When To Bring Framework To The Table

The Common Core State Standards (CCSS, 2010) are the skills in which us teachers must transfer to our learners. How we transfer content knowledge and skills are indicative of the content and strategies we apply to them. These elements are taught time and time again throughout teacher preservice and professional development. And hopefully, content is ever evolving as we utilize relevant, differentiated approaches to transfer knowledge and skills. 

With all of that said, when do we talk about how we ensure our transference is effective? I was once told that teaching is a science and an art. You have the technical parts to it, mixed in with a deep understanding of the human condition. In order to feed the most vital component of the skill of learning, curiosity, we as teachers must understand how to inspire and motivate those around us. This comes in the form of what I call "framework." 
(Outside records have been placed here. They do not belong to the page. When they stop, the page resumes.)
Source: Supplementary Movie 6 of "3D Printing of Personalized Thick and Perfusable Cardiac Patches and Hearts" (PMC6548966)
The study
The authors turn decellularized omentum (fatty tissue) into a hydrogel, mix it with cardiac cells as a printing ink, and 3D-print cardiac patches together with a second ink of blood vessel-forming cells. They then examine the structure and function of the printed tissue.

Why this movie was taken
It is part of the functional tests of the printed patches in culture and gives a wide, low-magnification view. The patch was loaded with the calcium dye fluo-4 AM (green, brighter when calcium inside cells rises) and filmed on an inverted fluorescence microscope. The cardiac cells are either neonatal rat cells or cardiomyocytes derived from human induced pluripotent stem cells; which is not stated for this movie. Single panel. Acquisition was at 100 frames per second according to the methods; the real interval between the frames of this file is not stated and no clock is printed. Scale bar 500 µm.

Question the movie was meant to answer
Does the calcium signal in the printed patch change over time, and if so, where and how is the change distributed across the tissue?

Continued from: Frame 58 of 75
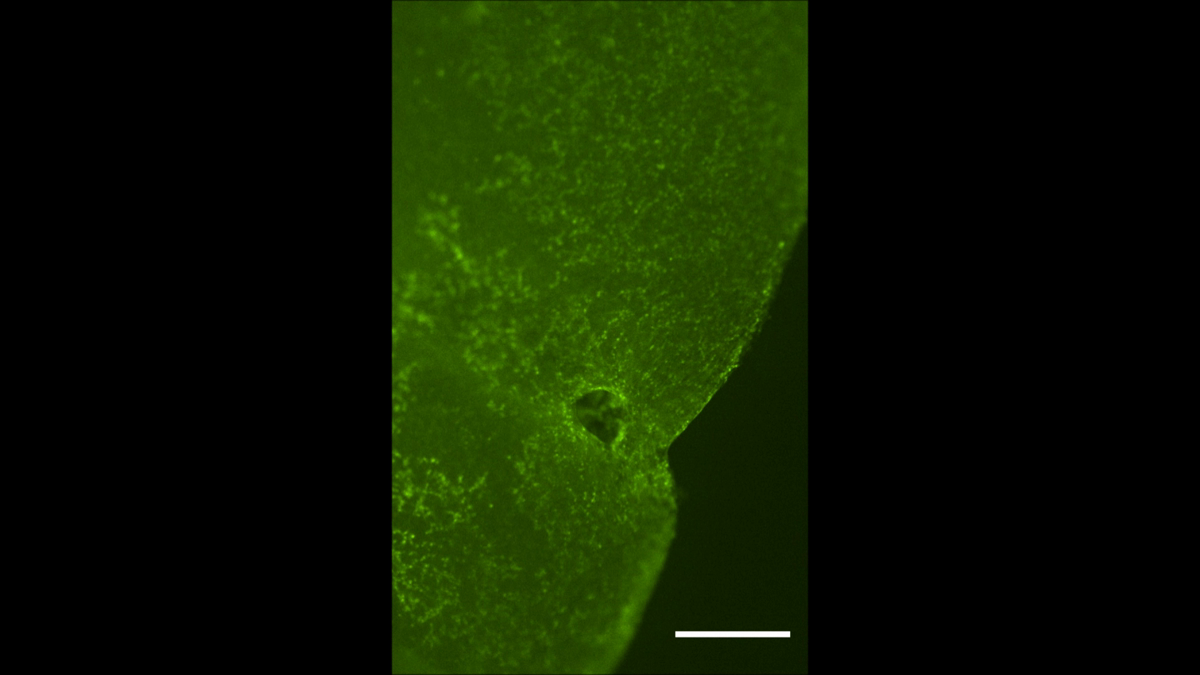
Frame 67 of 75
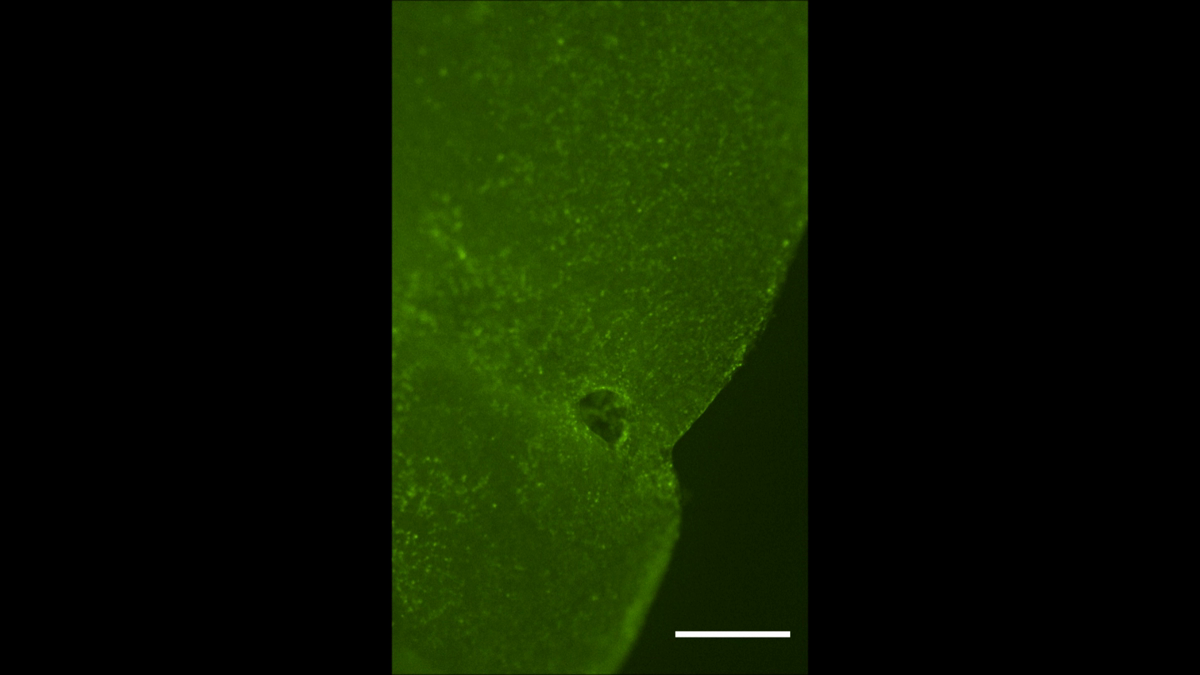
The patch is settling into its longest pause so far: its cells keep removing calcium from the third wave, and no fourth beat enters. Fluo-4 falls across the sheet, the opening's rim and the tissue beyond. The lower and deep interior clusters lose most of their remaining signal, dimming more early in the interval than near its end, as expected when calcium approaches its resting level. The surviving faint spots may reflect resting calcium, cell density or dye loading.

At the previous 21-frame spacing, a front should already be well into the upper patch. Its absence strengthens the case for a variable source, although a blocked beat outside the field is possible.

The tissue finishes relaxing: the late-contracting lower regions regain roughly 1% of their area and the upper sheet the last few tenths. On top of this, the whole visible sheet slides outward by about 14-18 µm, with interior cells, opening and free edge moving nearly alike. So uniform a slide is not local relaxation; gel drift, or release or pull by tissue outside the view, is more likely.

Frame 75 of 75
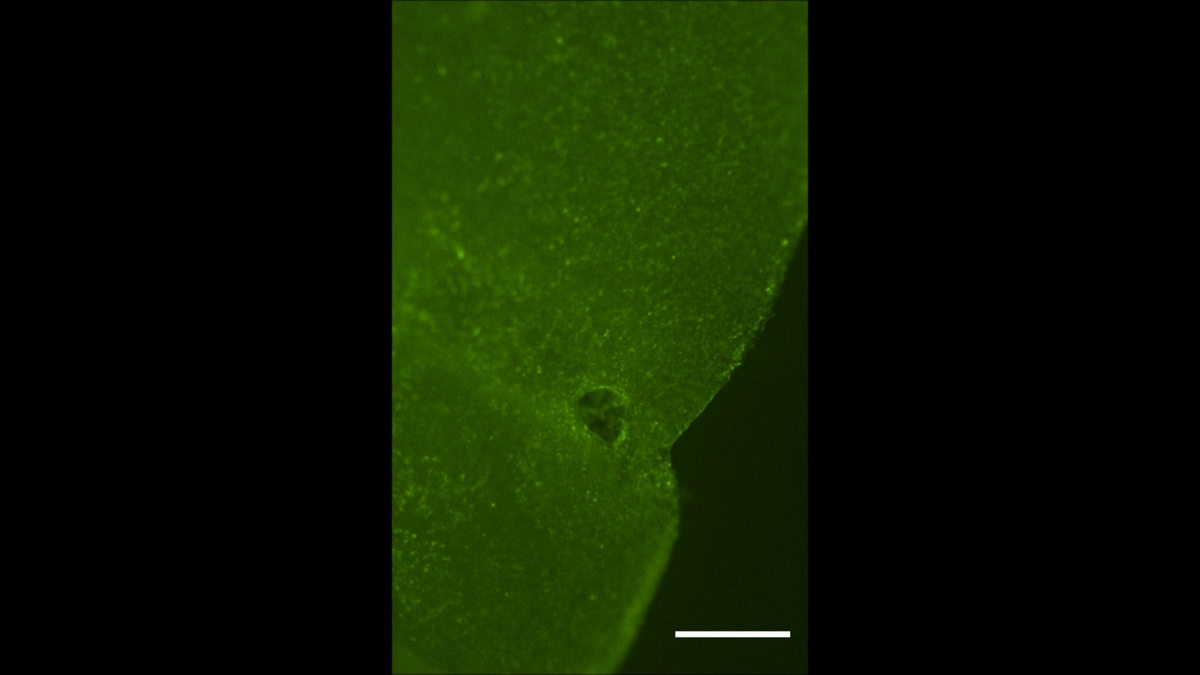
The patch stays quiescent to the end, with no fourth beat entering. Fluo-4 falls only slightly more, mainly in the lower and deep interior clusters, as these late-activated cells approach resting calcium. Bleaching probably contributes little, since all three waves reached almost the same peak brightness. The third front passed its 600 µm mark about 31 frames ago, so the pause is now at least twice the shortest interval. Successive intervals of about 15, 21 and more than 30 frames suggest a slowing or irregular source, though a blocked beat outside the field remains possible.

The notch creeps back inward by about 6 µm, and the opening and interior cells shift the same way, but the cells keep their spacing. This is a slide of the sheet without contraction, probably gel drift or pull from unseen tissue. It shows that the position of the notch is a poor gauge of contraction, whereas the earlier shortening of the tissue itself came after each calcium rise.

Overall, calcium in this patch rose in three waves that recruited tissue in a repeatable order, from the upper interior to the free edge, past the opening and on to the lower clusters, and contraction followed in the same order. This supports functional coupling both between cells and between calcium and force.

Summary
Cardiac cells in the gel behave as a coupled excitable network whose calcium waves drive contraction. Action potentials probably pass through gap junctions and trigger sarcoplasmic reticulum calcium release in each cell. Slower removal follows, probably by SERCA and the sodium-calcium exchanger. Fluo-4 reports this as a rise over one or two frames and a longer fade.

The movie opens with the patch clearing calcium from an earlier beat (frames 1-7). Three waves then enter from the upper end, near frames 6, 21 and 42. Each recruits the upper interior and then the free edge, passes the opening (about frames 12-13, 27-28 and 48-49), and reaches the far lower clusters last (about frames 15, 30 and 51). Recovery follows the same order. Shortly after calcium peaks in each region the tissue shortens, losing about 2-2.5% of its area in the upper sheet and 1-1.5% lower down, and then re-lengthens. After frame 52 the tissue clears calcium and stays quiet to frame 75. The notch shifts by 5-17 µm, but mostly because the whole sheet moves with it, at the end without any calcium rise, so its position is a poor gauge of contraction. Times are in frames because the real interval is unknown.

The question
The movie answers this clearly for the field shown: calcium changes repeatedly, as travelling waves rather than independent flicker or one simultaneous flash. Frames 7-17, 23-31 and 45-52 show the same activation order three times. Frame 49 captures it directly, with the upper patch and opening's rim bright while the lower clusters remain dim. Frame 31 shows nearly the whole sheet elevated, and frame 75 shows it close to rest.

It answers only partly how excitation travels. The source lies outside the field and the route around the opening is unresolved, although the lower clusters are activated from the opening's side in all three waves. Neither speed nor beat rate can be calculated. Brightness also reflects cell density and dye loading, so absolute calcium cannot be compared between regions.

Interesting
1. The beat slows: successive intervals are about 15, 21 and more than 30 frames, while travel through the patch barely changes. This suggests a variable pacemaker, though block outside the field is possible. I am confident of the relative timing, because the uneven frame spacing (every third step is about half as long) repeats too quickly to distort it; I am less sure of the cause. Longer, wider recordings with and without pacing would test it.

2. Contraction travels behind calcium. In each beat the upper sheet is shortest two or three frames after its calcium peaks, when the lower clusters are only starting to shorten, so the early part pulls on the late part. I am confident of this, because spacing between cells changes three times in step with calcium; active force is the likely cause. Blocking myosin with blebbistatin while recording calcium would test it.

3. Cells start the closely spaced beats before clearing their calcium. The lower clusters still held about a quarter of their signal range above the end level before the second wave, and about half that before the third. This could mean slow removal and raised diastolic calcium at faster rates. Bleaching contributes little, since peaks do not fall from wave to wave. Interior clusters beside the dense sheet also activate late in every wave, probably because cell-poor gel forces excitation along sparse bridges, as in neonatal rat layers with many non-conducting cells (PMC6438583). Ratiometric dye with pacing, and cutting candidate bridges, would test these ideas.

For every unit I create, I use my Understanding by Design (Wiggins & McTighe, 2005) template I created. It is a constant work in progress, as I change the elements of my units and what strategic components I need throughout it. It also serves as a guide to keep the unit consistently authentic, meaningful, and rooted in the end goal. 


Brian Cambourne's Conditions of Learning (Cambourne, 1988) forces teachers to consider the type of learning and experiences created for learners throughout the unit in an intentional way. This helps feed the curiosity so meaningful learning can take place. These considerations could also aid in learners moving toward intrinsic motivation, if applied effectively. 

Feeding the Curiosity

From the time I began my teaching career, I understood one concept:


As a teacher, I am here to inspire & motivate people


As I have continued my teaching career and own education, I have learned another concept:


As a teacher, I am here to provoke & challenge


In order to get to the point of inspiring, motivating, provoking, and challenging your audience, you must be asking yourself the right questions while staying grounded in the meaningful purpose of your end goal. The meaningful purpose of your end goal is the beginning of your work in every experience you create for your learners. Notice I use the word "experience" and not lesson. This is how we begin to change lives. This is how we feed the curiosity. 

I have no special talent. I am only passionately curious.